Hitting the Sweet Spot
Visual file classification technology represents a new approach to file classification. It is based on using technology to objectively group files based on their visual appearance. The grouping is automatic without consultants or others writing rules or scripts or selecting exemplars. This objectivist approach makes it possible to have truly consistent file classification.
Subject matter experts review one or two files per grouping and apply document-type name labels to them using a user-definable document-type classification tree or matrix. Once classifications are established, all future files that fall within that visual grouping receive the same classification, ensuring consistent document-typing. By viewing groupings starting with the largest ones and working to the smallest, teams of subject matter experts can review and classify over 99% of the files in an organization in a matter of a week to 10 days.

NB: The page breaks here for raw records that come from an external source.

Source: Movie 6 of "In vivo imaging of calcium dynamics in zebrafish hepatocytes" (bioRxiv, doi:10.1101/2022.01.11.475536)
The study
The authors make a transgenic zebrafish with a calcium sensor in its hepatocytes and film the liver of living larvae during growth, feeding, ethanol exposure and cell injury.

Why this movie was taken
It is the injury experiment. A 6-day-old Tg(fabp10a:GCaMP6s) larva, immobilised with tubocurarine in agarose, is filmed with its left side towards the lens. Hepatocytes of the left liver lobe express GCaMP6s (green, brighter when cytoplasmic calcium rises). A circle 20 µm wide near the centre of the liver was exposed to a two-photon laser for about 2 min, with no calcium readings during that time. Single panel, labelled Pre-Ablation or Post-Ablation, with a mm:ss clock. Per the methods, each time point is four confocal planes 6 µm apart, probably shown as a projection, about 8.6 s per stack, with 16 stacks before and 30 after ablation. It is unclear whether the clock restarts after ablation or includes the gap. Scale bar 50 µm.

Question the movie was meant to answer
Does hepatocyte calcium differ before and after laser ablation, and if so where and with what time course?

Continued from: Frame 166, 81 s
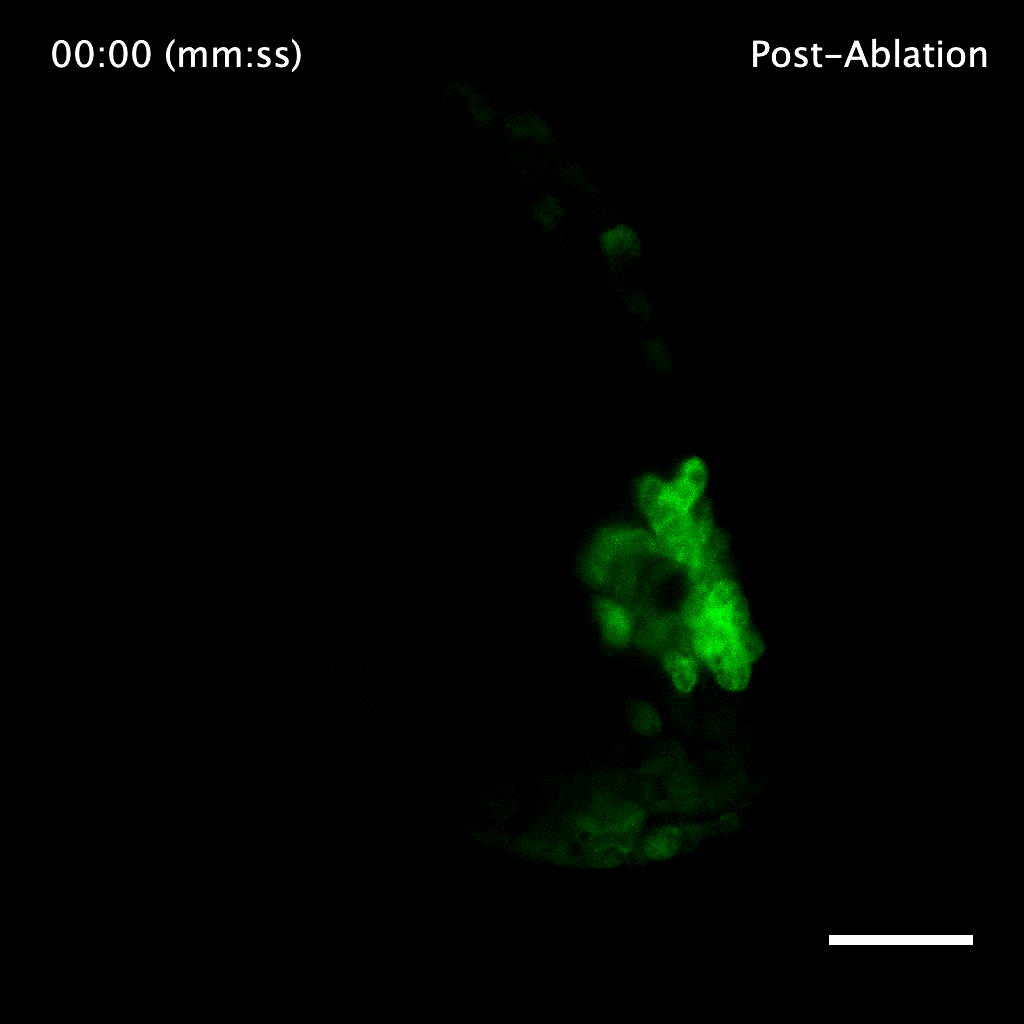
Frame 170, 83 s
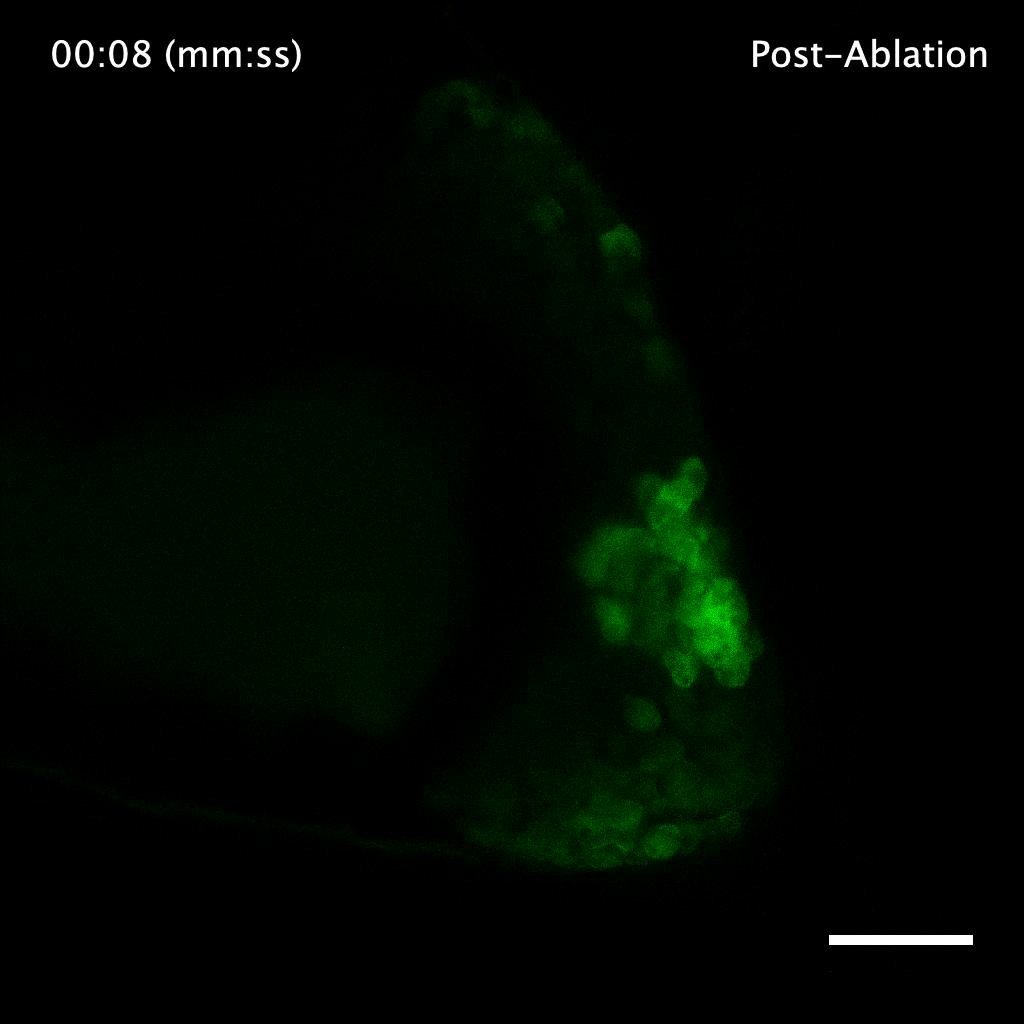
The wounded region is clearing calcium rather than passing it on. Over 8 s on the movie's clock, GCaMP6s falls in almost every responding hepatocyte: by about half at the tip of the arm pointing away from the polar cluster, by a third or more in the rest of the arm, the rounded inner cell and the cells nearest the polar cluster, and least in the core of the outer-margin group and the far inner edge. No new cells join, and the oval cell does not brighten, so an outward wave is unlikely at this point. The faint glow elsewhere in the lobe is not a calcium response, because the non-hepatocyte structure beside it brightens too, as it did at the start of baseline.

The dimming cells are probably pumping calcium back into the endoplasmic reticulum and out across the plasma membrane as ATP or IP3 falls. The brighter core may still be receiving signal, or leaking calcium. One interval cannot exclude a pause between pulses.

The target does the opposite: the dark spot in it has shrunk, and its floor has become clearly brighter. The oval cell is steady, so a general focus change is unlikely, but neighbours sagging into the gap, cells from another depth, or unbleached sensor diffusing in could each do this. It is not evidence of repair.

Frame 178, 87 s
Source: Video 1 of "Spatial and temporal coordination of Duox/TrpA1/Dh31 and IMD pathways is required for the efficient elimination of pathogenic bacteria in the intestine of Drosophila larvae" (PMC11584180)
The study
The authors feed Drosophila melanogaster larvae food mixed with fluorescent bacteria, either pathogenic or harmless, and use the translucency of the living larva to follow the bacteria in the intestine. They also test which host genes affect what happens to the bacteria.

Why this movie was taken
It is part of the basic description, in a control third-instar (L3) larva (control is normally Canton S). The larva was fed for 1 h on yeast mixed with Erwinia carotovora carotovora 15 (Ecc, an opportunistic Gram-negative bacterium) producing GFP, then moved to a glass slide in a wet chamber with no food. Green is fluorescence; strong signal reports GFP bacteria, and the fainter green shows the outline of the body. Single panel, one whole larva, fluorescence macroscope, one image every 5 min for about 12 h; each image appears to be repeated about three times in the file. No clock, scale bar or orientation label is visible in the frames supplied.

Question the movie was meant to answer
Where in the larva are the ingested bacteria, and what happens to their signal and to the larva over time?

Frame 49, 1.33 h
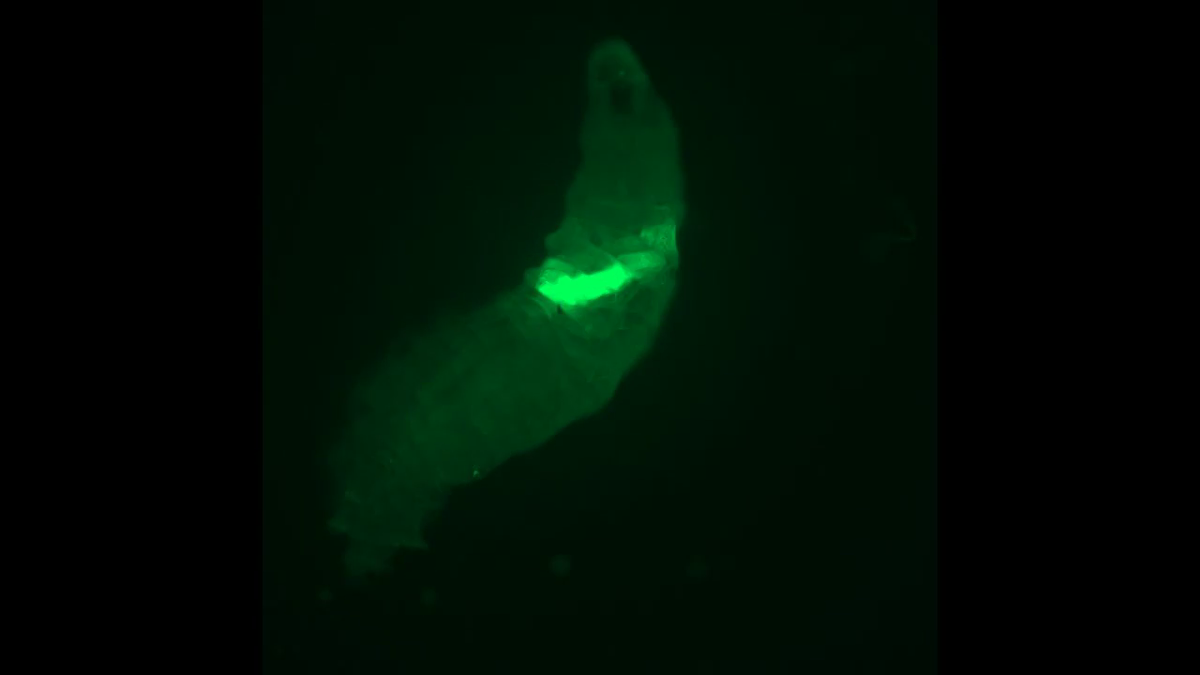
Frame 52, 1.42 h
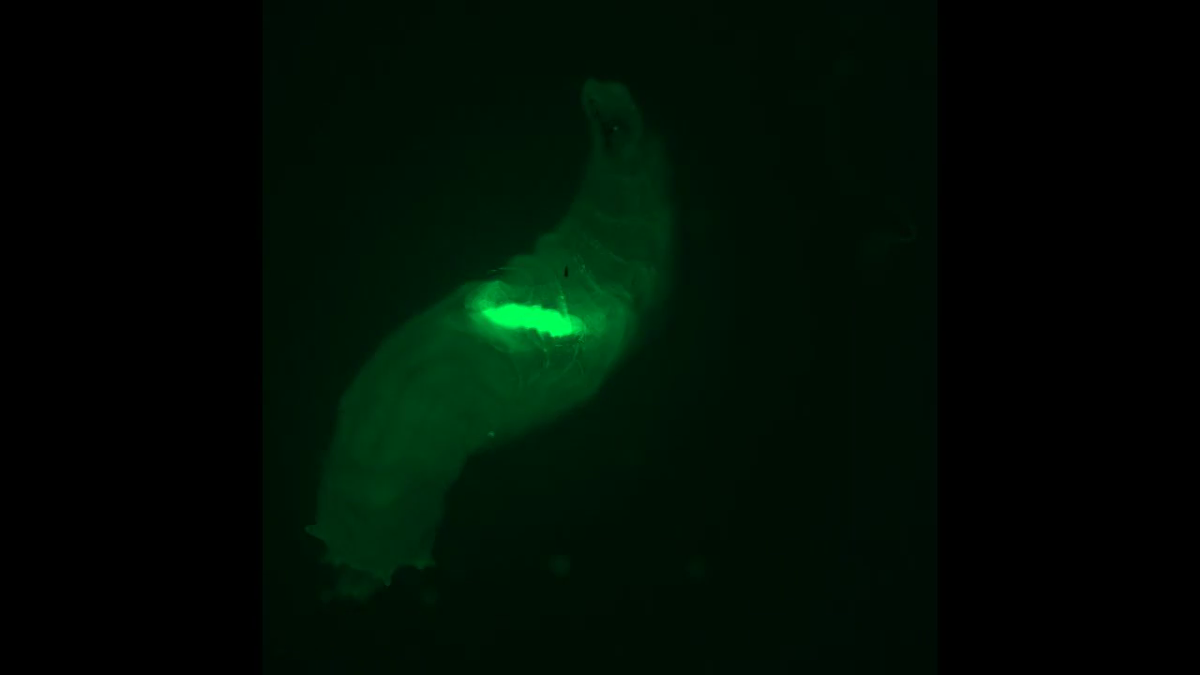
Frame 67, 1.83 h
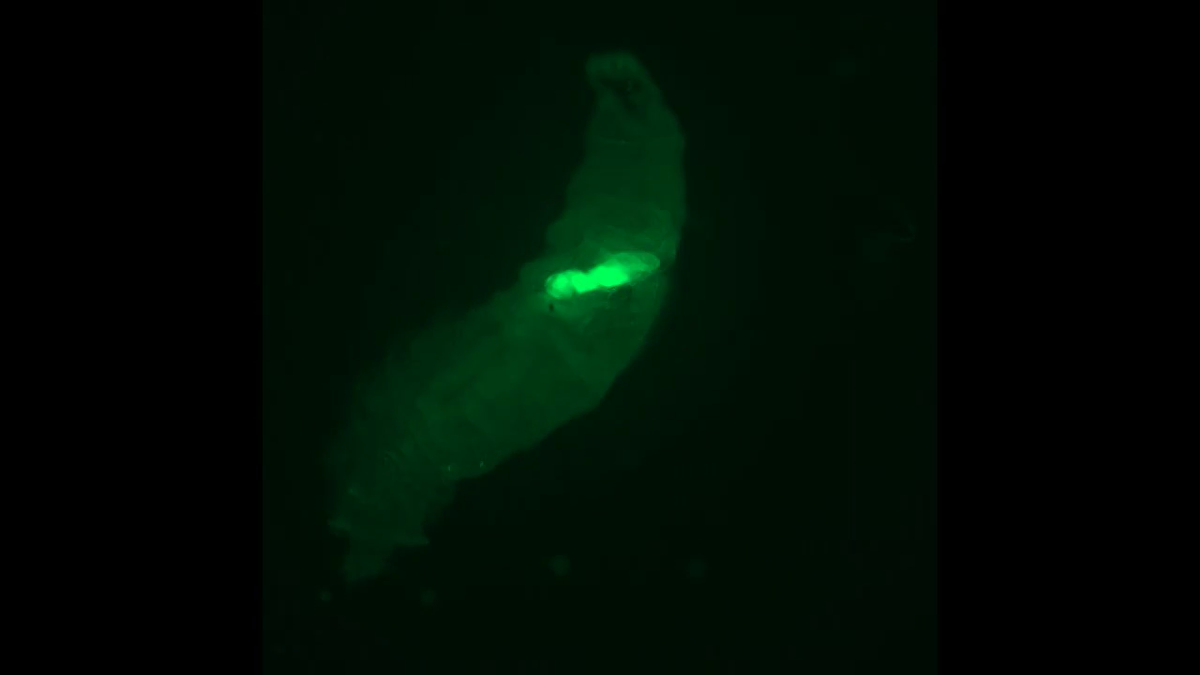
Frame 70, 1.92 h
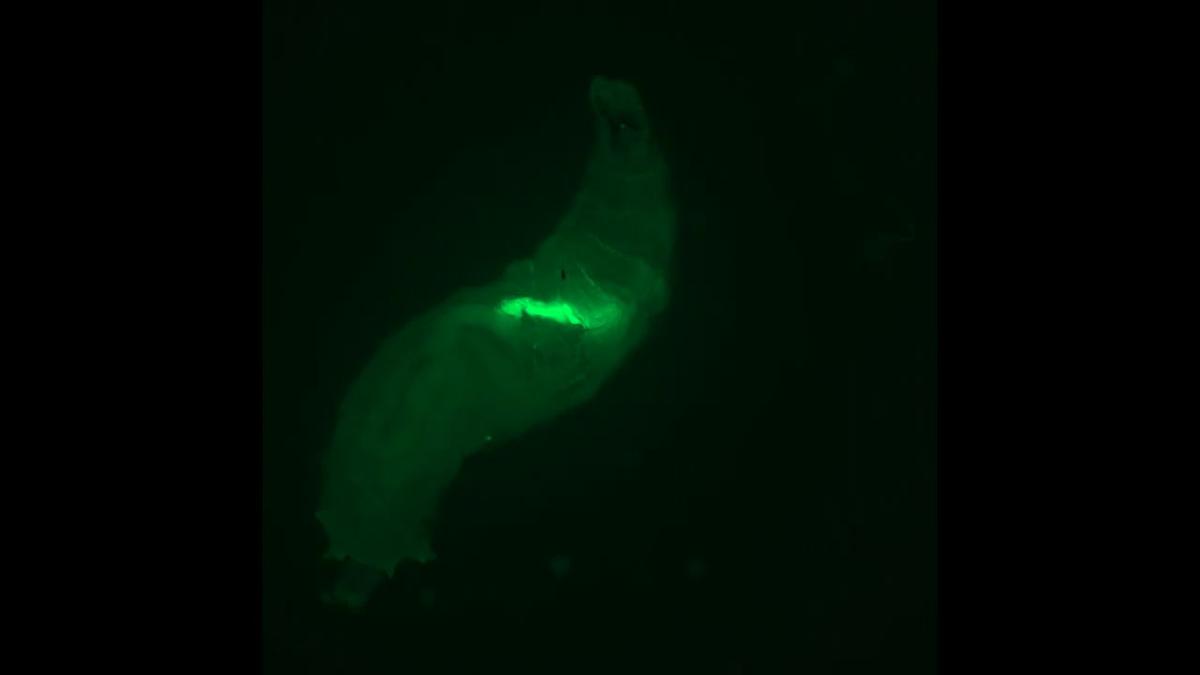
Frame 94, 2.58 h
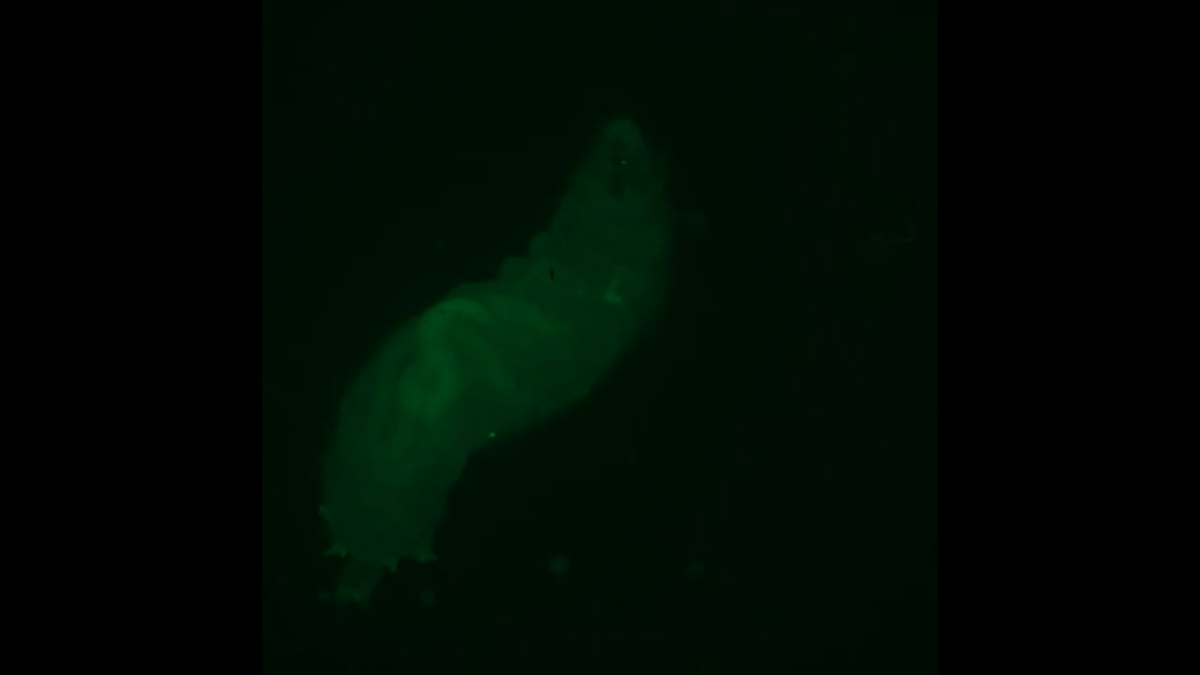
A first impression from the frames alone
Ecc signal is lost in two kinetic steps: a slow fade in place, then a collapse within about 25 min. Frames show a plateau to about 1.4 h, a fall to roughly half by about 2.1 h with the mass still in the same loop, then almost complete loss by 2.5 h. The mass breaks up from both ends, leaving fragments at 2.39 h. A single first-order killing process would not obviously produce this break. Inference: a slow step (killing, permeabilisation or GFP damage inside a closed segment) may precede a threshold step, such as bulk lysis, opening of the holding segment, or a sudden drop in pH. Saturation of the core hides part of the first step and could exaggerate the contrast between the two rates.

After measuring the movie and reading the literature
Trapped gut bacteria lose their glow in bursts
In one fly larva the glow of trapped gut bacteria stayed steady for about 1.3 hours and was gone roughly an hour later, shrinking from its ends in uneven drops, and in one sister movie a co-fed dye had started to slip past the trap one or two images before the glow fell.

What counts against the claim comes first. A slow fade followed by a distinct collapse is not established in this larva and is seen in 0 of 2 other control larvae that clear. The tests it needs (unsaturated imaging, several Ecc control larvae, a permeability or pH reporter) cannot be run on these files.

What is seen, in 1 of 1 control Ecc larva: green from the trapped mass is flat to 1.33 h, about half by 2.08 h and gone by 2.42 h. The mass shortens from both ends and finishes as fragments. The last fall happens without a turn of the body. But the earlier fade includes a fast bout at 1.75-1.92 h, as steep as the final one, spanning a turn. Two slopes are preferred only after thresholding; the whole-field total prefers one straight line and glare outside the body cannot decide. The core is clipped until 2.17 h. Delayed, non-exponential, probably uneven loss is the safe description.

Other movies: Video 3 falls within 25-30 min. Video 2, Bt, takes about 2.5 h. Abrupt collapse is absent in 3 of 3 movies not expected to clear (13, 16, 8), though PGRP-LE fades gradually, and the Dredd and PGRP-LC montages dim too.

I ran one missing test. In Video 3, red dextran behind the trap rises from a baseline of 13-22 to 27 at 35 min, 35 at 40 and 66 at 45, while the same measure in green stays flat; bacterial green peaks at 40 min and then collapses. So in 1 of 1 dye larva passage begins one or two images before the fall, although most dye passes during it. The paper states release follows clearance and draws the valve closed at 6 h. Red persists while green goes, so fluorescence is lost rather than just moved.

Mechanism is untested. I favour GFP loss progressing from the ends of the mass, overlapping with early leakage. Against leakage as the cause: dextran may pass where cells cannot; Video 1's next loop brightens clearly only from 2.25 h, during collapse. Against acid quenching on exit: released Lp and unblocked Ecc remain bright. Killing in a closed segment remains close behind, since CFU loss needs IMD.

The nearest paper is the source itself, which shows this movie as a montage and CFU that hold then drop. New are only the uneven kinetics in one larva and the dye timing in another. Interest is modest.

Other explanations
1. In-place killing in a closed segment, release only afterwards, as the paper states (0.35). For: Ecc in a Rel mutant stays within about 6-15% of its start over 12 h (Video 16); CFU loss requires IMD. Against: dye passes first in 1 of 1 dye larva. Mean control Ecc CFU is still about 6x10^5 at 4H and falls by 6H, while this larva is dark 2.5 h into the movie; larva differences could explain that.

2. The break is created by clipping, threshold and turning within one smooth, roughly linear loss (0.45 for the break; compatible with the above). For: unthresholded total prefers a line; glare ties. Against: drops of 0.28 and 0.45 exceed plateau noise of 0.037, and the second has no turn.

3. The reader's slow permeabilisation then threshold lysis (0.12). No permeability or pH measure; slow phase not continuous.

4. Focus or sinking loop (0.05). Signal does not return and outside glare falls; not tested by a z-stack.

5. Bleaching (<0.03). Flat plateau and Video 16 argue against.

IMD-mutant evidence is itself mixed: PGRP-LE Ecc fades gradually in Video 13; the Dredd Ecc and PGRP-LC Bt montages also look dimmer with time. Fading is thus not unique to controls; the abrupt end is what I did not see in the 3 movies measured.

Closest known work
PMC11584180 (opened; nearest): same movie. It already reports anterior blockage, disappearance of GFP, reversible blockage with dextran release, and CFU that hold then drop. Left as new: uneven fluorescence kinetics with shrinkage from the ends in 1 larva, and dye passage starting 5-10 min before GFP falls in 1 larva.
PMC2933646 LaJeunesse 2010 (opened, passages): Dh31 cells and valve-like junction leading to the acidic midgut. Same anatomy; passages read concern no trapped pathogens.
Search abstracts only, not opened: PMC4699737 (TrpA1 and defecation of pathogens), PMC8304684 (pH-sensitive and insensitive bacteria in C. elegans gut), PMC13420454 (single-cell antimicrobial peptide kinetics in E. coli).
Five searches is a limited basis for novelty.

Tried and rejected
First measurements used a window cutting off the larva's right edge and made the break look stronger; replaced by full-field values (19). Outside-body glare proved noisy with bending (19). Loop-contrast mask contaminated by the mass; pose-matched fits failed in code (21). A check's window missed part of the mass in Videos 2 and 16; replaced (20). Video 3 first plotted on a wrong time axis; on-screen clock used. Red-only pixels in Video 3 were disturbed by motion between channels; replaced by the posterior-region measure with a green control (40). In that measure the high-pass pixel counts are unreliable before 40 min because they pick up body edges, and the region fails at 75 and 85 min when dye fills or leaves it; I use the percentile contrast up to 60 min. In the Bt larva (Video 2) two-slope fits gave no consistent late acceleration: the thresholded fit slows late, the total speeds up (22). Videos 6, 7 and 14 not opened (limit of five).

New visual groupings may form when new content is added. In that case system administrators are alerted to those new groupings so they can be classified. Consistent, persistent classifications become the bedrock upon which all downstream operations depend, e.g., setting retention schedules, determining access rights or storage locations, detecting PII, etc.
People conducting searches can reliably use document type to include or exclude certain files. Additionally, system administrators can use document types to control what files users are able to see, so search users will automatically see fewer false positives even if they don’t use document type as a search criteria.
Attribute extraction or identifying specific data elements within document types (e.g., pulling social security number off loan applications, or well number from well logs) is also made far simpler by reason of visual classification. Subject matter experts identify the type of data elements to extract from different document types and document specialists just click and drag to create zones from which those elements are pulled from each document type.
Attribution based on visual classification is much easier and more dependable than text-based classification because text-based groupings of documents contain far more false negatives and are visually far more variable within groupings or clusters.
Visual classification and document attribution provide solid, consistent data that people conducting enterprise searches can use to achieve high precision and high recall searches without the need for expensive and time consuming text-based classification systems or taxonomies. To the extent an organization wants to continue using taxonomies, visual classification can help identify terms that are unique or important in individual document types. Visual classification helps organizations find the sweet spot of the value-complexity curve.